Прежде чем ответить на вопрос матери, Мэри спросила, где слуги. У ее родителей служили двое: Абигейл Гезерс и Ханна Доу. Девушки приехали вместе в позапрошлом году, но были совершенно непохожи. Абигейл было восемнадцать, она была высокой, стройной, болтушкой, которая, скорее всего, в ближайшее время найдет себе жениха в своем окружении; Ханне было семнадцать, невысокая, застенчивая, она панически боялась мужчин. Способности Абигейл вовсю проявлялись на кухне: так, она изобрела сочетание специй для тушеной тыквы — рецепт, которым Мэри поделилась с Ребеккой Купер.
— Они на заднем дворе. Мэри доит корову, а Ханна возится со свиньями, — ответила мать. — Можешь спокойно рассказывать.

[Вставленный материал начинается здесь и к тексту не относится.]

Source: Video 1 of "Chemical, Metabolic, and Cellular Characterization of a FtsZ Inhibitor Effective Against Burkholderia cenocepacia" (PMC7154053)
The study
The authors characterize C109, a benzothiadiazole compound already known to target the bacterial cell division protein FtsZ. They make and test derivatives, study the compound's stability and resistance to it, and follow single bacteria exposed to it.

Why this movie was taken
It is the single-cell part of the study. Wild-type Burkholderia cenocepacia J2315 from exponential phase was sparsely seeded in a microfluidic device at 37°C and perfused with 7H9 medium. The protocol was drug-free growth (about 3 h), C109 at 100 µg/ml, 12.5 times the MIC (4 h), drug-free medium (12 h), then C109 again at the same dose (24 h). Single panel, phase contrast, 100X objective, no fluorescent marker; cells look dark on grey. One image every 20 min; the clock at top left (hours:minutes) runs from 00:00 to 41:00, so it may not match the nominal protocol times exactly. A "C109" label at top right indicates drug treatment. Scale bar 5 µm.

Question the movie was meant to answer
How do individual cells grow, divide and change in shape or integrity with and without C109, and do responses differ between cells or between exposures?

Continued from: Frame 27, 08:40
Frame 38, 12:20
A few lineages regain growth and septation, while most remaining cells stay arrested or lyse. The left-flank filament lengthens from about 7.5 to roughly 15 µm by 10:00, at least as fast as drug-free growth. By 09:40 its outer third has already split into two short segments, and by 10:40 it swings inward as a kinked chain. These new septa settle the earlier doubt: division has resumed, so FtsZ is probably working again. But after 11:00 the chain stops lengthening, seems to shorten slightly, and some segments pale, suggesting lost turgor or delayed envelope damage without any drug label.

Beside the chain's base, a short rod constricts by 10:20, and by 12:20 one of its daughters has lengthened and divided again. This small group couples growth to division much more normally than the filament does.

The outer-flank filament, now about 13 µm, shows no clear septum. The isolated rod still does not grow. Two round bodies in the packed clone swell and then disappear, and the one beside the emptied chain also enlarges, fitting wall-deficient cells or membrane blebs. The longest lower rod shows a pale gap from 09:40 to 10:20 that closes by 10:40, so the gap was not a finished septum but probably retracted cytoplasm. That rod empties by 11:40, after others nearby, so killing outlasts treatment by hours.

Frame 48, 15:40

Мэри глубоко вздохнула и ответила:
— Муж взял одну из вилок, которые ты принесла в наш дом, и попытался пригвоздить мою руку к столу.
— Что?
— И он бил меня, мама. Я никому не говорила до этого момента. Но больше не могу жить с ним. Я не могу жить с человеком, который направил зубья Дьявола на свою жену.
— Синяк у тебя на лице…
— Да. Тот синяк. И другие.
Они сели за стол на кухне, и Присцилла Берден пристально осмотрела руку дочери.
— Давай смажем ее вином. Потом сделаем припарку. Со вчерашнего ужина у нас остался пепел в очаге и немного жира.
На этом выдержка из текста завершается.